Log likelihood computation parallelization with Reduce_sum and map_rect in Cmdstan

Hello

I have a computationally expensive log likelihood calculation that uses an array of 2n big matrixes(16 rows and a large number L of columns) . The code is very slow I would like to parallelize the log likelihood calculation.

The first half (n matrixes) in the array is filled in the transformed data block( those matrixes do not depend on the model parameters). The second half of the array of matrixes is filled in the model block since those matrixes depend on the model parameters.

The L columns of the matrices are independent.
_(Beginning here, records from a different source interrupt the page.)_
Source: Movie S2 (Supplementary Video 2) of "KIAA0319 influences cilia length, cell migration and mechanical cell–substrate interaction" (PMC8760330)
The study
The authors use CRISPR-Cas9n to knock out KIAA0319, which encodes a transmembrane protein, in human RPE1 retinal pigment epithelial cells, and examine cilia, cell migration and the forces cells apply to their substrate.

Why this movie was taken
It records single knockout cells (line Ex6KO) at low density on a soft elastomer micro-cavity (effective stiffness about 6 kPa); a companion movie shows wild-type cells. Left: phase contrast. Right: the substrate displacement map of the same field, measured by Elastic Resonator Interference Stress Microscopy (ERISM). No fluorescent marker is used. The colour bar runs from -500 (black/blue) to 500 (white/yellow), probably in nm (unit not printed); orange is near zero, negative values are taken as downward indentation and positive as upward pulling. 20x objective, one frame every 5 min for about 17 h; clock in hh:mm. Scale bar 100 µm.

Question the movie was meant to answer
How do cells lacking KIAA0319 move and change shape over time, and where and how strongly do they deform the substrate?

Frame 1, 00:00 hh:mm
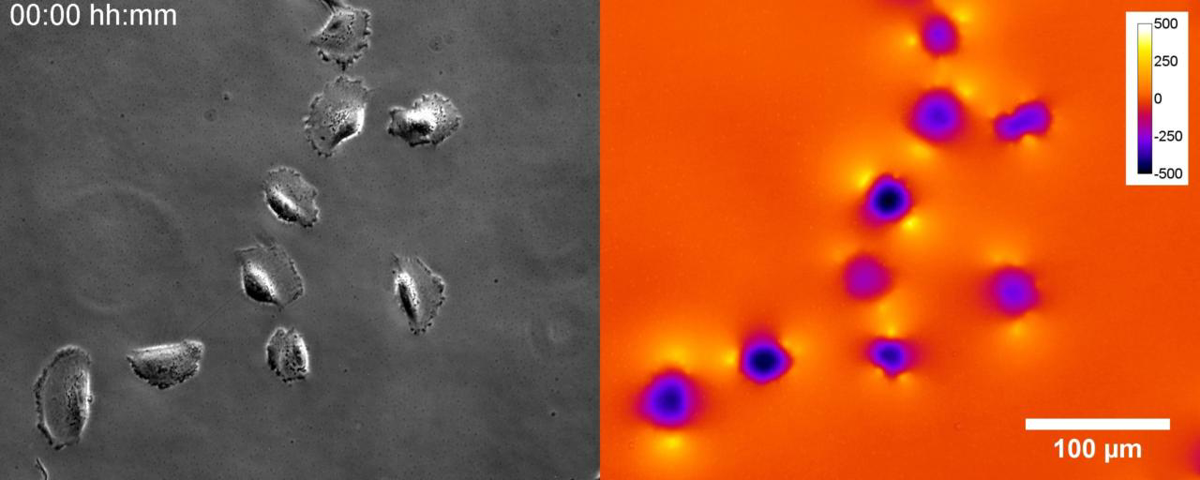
These KIAA0319-knockout RPE1 cells are already adhered, spread and mostly polarised, and each is pulling on the soft substrate on its own. In crawling cells generally, actin polymerisation pushes out a thin lamellipodium, integrin adhesions anchor it, and myosin II contracts the actin network between adhesions, pulling them inward and drawing the rear forward. On gold-coated ERISM cavities, this inward pull raises the surface at the peripheral adhesions and probably bends it down beneath the body, like a compressed sheet of paper (PMC12643016), so a central dent need not mean that the nucleus is pushing.

That pattern is present here: each cell sits over a central indentation, and several have small lifted spots at or just beyond their edges. Most cells have a broad, thin lamella with a ruffled margin on one side and a thick, phase-bright body, probably containing the nucleus, set toward the other. In the elongated cell at lower left, the lifted spots lie at the two ends of the long axis, so its contraction probably runs across the presumed front-rear axis, between the flanks.

Indentation differs severalfold between cells, from about -200 to near -500 on the scale, so contractility or adhesion varies even within this line. Whether the lamellae predict migration direction, and whether losing KIAA0319 alters force, needs later frames and the wild-type movie.

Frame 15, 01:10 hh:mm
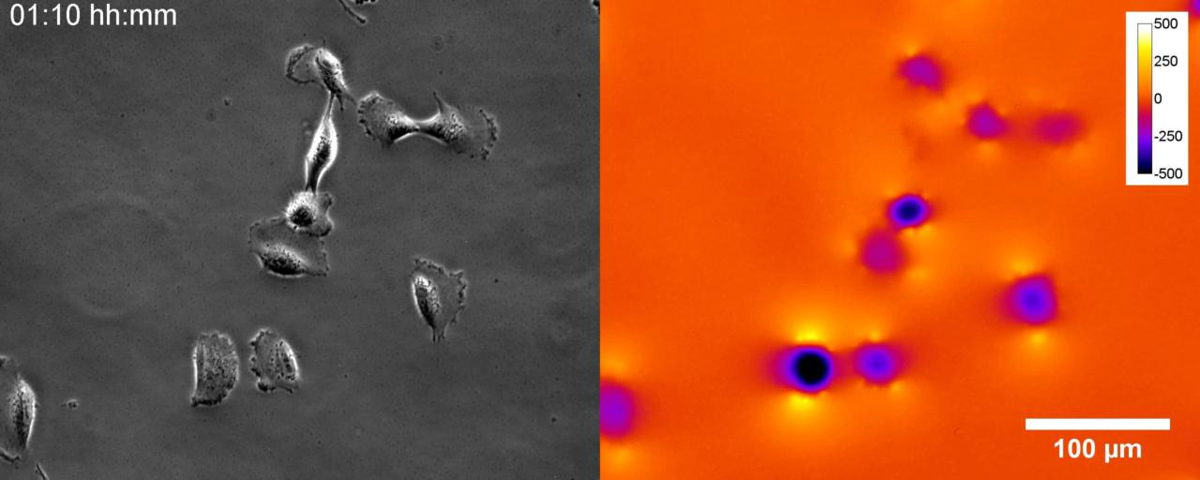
Over this interval the cells crawl, turn and meet, and their traction pattern reorganises with them. The lower-left cell and the isolated right-hand cell both advance on their lamella side, the former by about 30 µm, supporting lamella-led migration. The lower-left cell's neighbour instead turns: its indentation deepens beyond the scale's limit by 00:10, it swings its lamella around, retracts a trailing tail by 00:45, then spreads as a crescent travelling toward the next cell. Its lifted spots rotate to its new flanks while the dent stays at the limit, so contractile bundles probably re-form across the direction of travel without the cell losing its pull.

In the upper chain, a spread cell touches the cell above at 00:30, loses its lamella and becomes a thin spindle linking its neighbours, while its indentation fades from about -300 to near zero. It has probably lost substrate adhesion and contractile loading, either because of the contact or because it is starting to round for mitosis; some tension may pass through its neighbours. The upper-right cell extends into a dumbbell with two weak indentations: either opposing lamellae pulling on one cell, or daughters separating late in cytokinesis.

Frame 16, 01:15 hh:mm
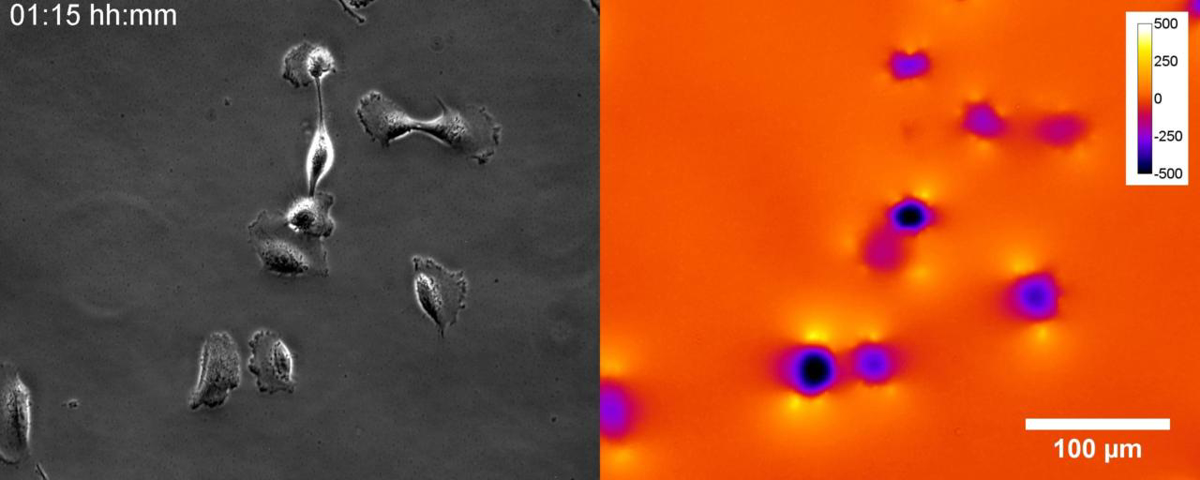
The top cell of the chain lets go at its rear. Within five minutes it loses the tail that reached toward the dumbbell-shaped cell, and its body rounds up behind its lamella, leaving only a thin strand to the spindle cell. The lifted substrate beside that tail had already fallen away over the previous ten minutes and barely changes now, so the tail was unloaded before it came free. The cell's own indentation deepens from about -200 to -280, becomes more compact and shifts some 8 µm forward. Rear adhesions have probably failed under myosin tension, letting the cortex recoil and concentrating contraction under the body.

The spindle still barely deforms the gel, consistent with weak adhesion. Below it, the compact cell's indentation deepens from about -425 to the scale limit; lift fades on its lower side and appears at its upper edge, near the spindle's foot. Its traction has therefore shifted toward that side, through new adhesions there or pull from the spindle; these frames cannot separate them. The more spread cell beneath weakens slightly.

The dumbbell keeps its narrow bridge and two weak indentations, so its identity stays open.

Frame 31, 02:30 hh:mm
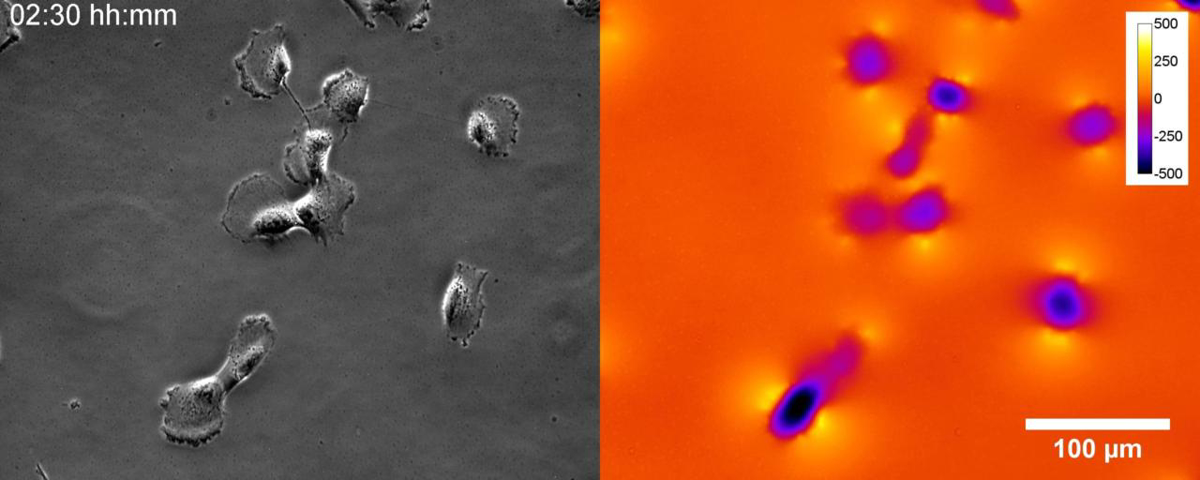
The spindle cell was entering mitosis: it rounds into a phase-bright ball by 01:25, is cleaved into two lobes by 01:40, and two daughters flatten from about 02:05. This favours mitotic adhesion disassembly over contact as the reason its indentation vanished; in other cells, focal adhesions are taken apart at mitotic entry as kindlin is degraded (PMC9106588). Shallow paired indentations return from 01:55 as the daughters respread, probably rebuilding adhesions and stress fibres.

The top cell's recoil goes on loading the gel: its dent reaches about -450 by 01:35, then eases to -260 as it spreads. The dumbbell's bridge thins, lengthens and is at most a faint thread by 02:00, leaving two cells with opposing lamellae, most likely daughters crawling apart to finish abscission. The one nearer the chain indents steadily more as the bridge stretches, from about -225 to -330, and reaches -440 after it parts.

The lower pair touch, align and merge their indentations. The left cell, formerly heading toward its neighbour, now has its broad lamella on the far side, while the other elongates away: probably contact inhibition of locomotion, with a neck still joining them.

The compact cell's upper lift outlasted the spindle's rounding, favouring its own adhesions; its indentation weakens after 01:45 as it spreads.

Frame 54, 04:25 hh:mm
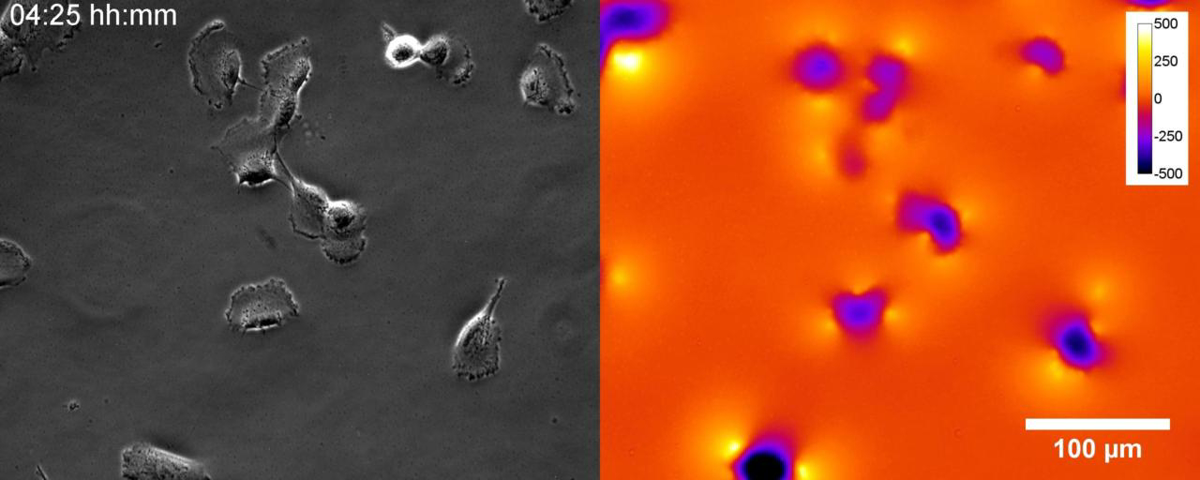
The cells now mostly disperse, and traction follows each cell's adhesion state. The lower pair's neck thins to a thread by 03:10 and breaks by about 03:20-03:30. One partner crawls off with its indentation still beyond the scale. The other recoils into a crescent with its lamella pointing away; its indentation deepens from about -150 at 03:00 to -340 at 03:30, then settles near -300 with lifts at both flanks. So rapid a gain around the release resembles the top cell's recoil, and suggests tension gathering under a shorter body, although stronger adhesion could contribute.

The mitotic daughters part in opposite directions: one stays against the cell above, the other crawls down beside the lower right chain cell, pairing their indentations and leaving a thin strand behind. The broad left chain cell stays spread but pulls weakly, mostly between -100 and -200.

At the top, a newly arrived cell indents the gel to about -380 at 04:10, then rounds into a phase-bright ball by 04:25 as its indentation vanishes, while its attached neighbour keeps pulling. This is probably mitotic entry, supporting adhesion disassembly as the cause of traction loss.

The isolated right-hand cell repolarises downward, stretching a tail behind it, with lift toward both tail and front.

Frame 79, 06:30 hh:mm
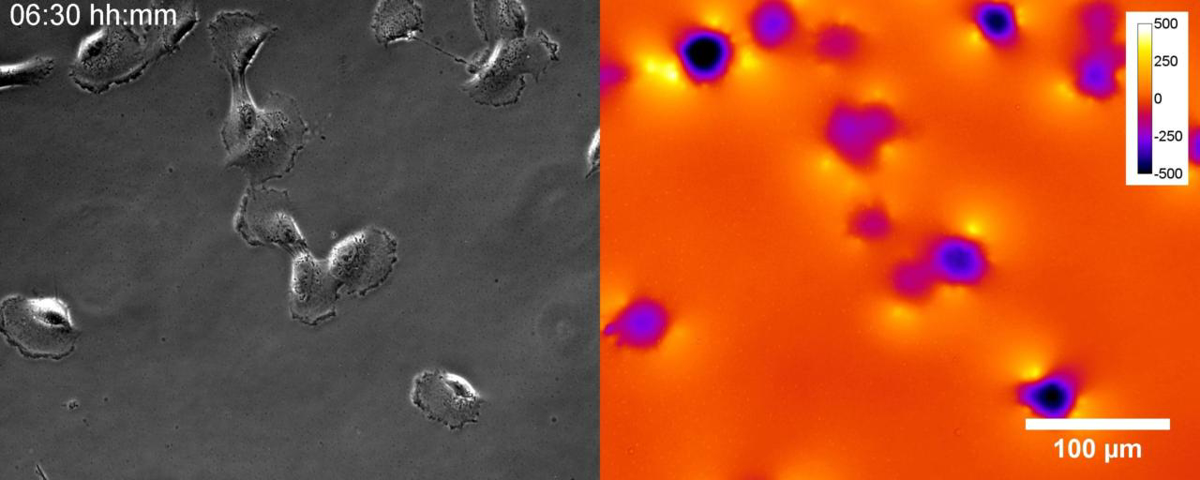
Rounding and respreading again switch traction off and on as two more cells divide. At the top, the ball is still round at 04:45, is cleaved into two lobes by 04:55 and flattens from about 05:10, confirming the mitosis suspected earlier. Indentations return, and the outer daughter later pulls hard (about -460) while still tethered by a thin strand to a mass that probably holds its sister and the old neighbour.

In the chain, the broad, weakly pulling left cell draws in its lamella from 05:00, rounds into a ball with almost no indentation by 05:20, trailing a thread to the cells below, and cleaves by 05:35. The daughters respread from 05:50 beside the earlier mitotic daughter, sharing a dent of about -240 with it by 06:15. Even a cell that pulled only about -160 beforehand thus goes through the same loss and return.

The crescent cell crawls up against the lower pair. While the three touch, their indentations become shallower, and one, probably the daughter born at 01:40, then crawls away toward the chain, pulling only weakly.

The isolated right-hand cell retracts its tail by 04:50 and its indentation deepens from about -390 to -470 within five minutes, as after the earlier rear releases.

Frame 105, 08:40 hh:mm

I would like to parallelize the process of filling up the second half of the array of matrices.

I checked the reduce_sum example(https://mc-stan.org/users/documentation/case-studies/reduce_sum_tutorial.html)and the map_rect (26.2 Map-rect | Stan User’s Guide)

But the signature of the function f that receives reduce_sum is:

(array[] T x_subset, int start, int end, T1 s1, T2 s2, ...):real

return a real, and don’t allow to update some elements in the array x_subset ( in my case the second half of the array of matrices).

On the other hand, map_rect returns a vector instead of matrix block( I would like to use columns 1 to k, k+1 to 2k, 2k+1 to 3k and so on from the matrixes with indexes 1 to n to update the corresponding columns in the matrixes from n to 2n).

The code for the Stan model that I have is similar to this:

data{
int n;
int L;
......

}
transformed data{

matrix[16,L] array_matrices[2*n];

for(i in 1:n){
//fill the first n matrices 
    }
}
parameters{
  real<lower=0.01> gamma;
 
}
model{

 for( i in 1:L ){//columns of matrices
    for( j in (n+1):(2*n) ) {//number of matrices 
     //set column i in matrices from n+1 to 2n
          col(array_matrices[j],i) = gamma * ((col(array_matrices[j-n],i) .* (col(array_matrices[j-n], i)));
        }
     
        target += log(sum(col(array_matrices[2*n],i)));

}

My question is: Can I achieve this parallelization with Reduce_sum and map_rect functions or should I use an external C+ function?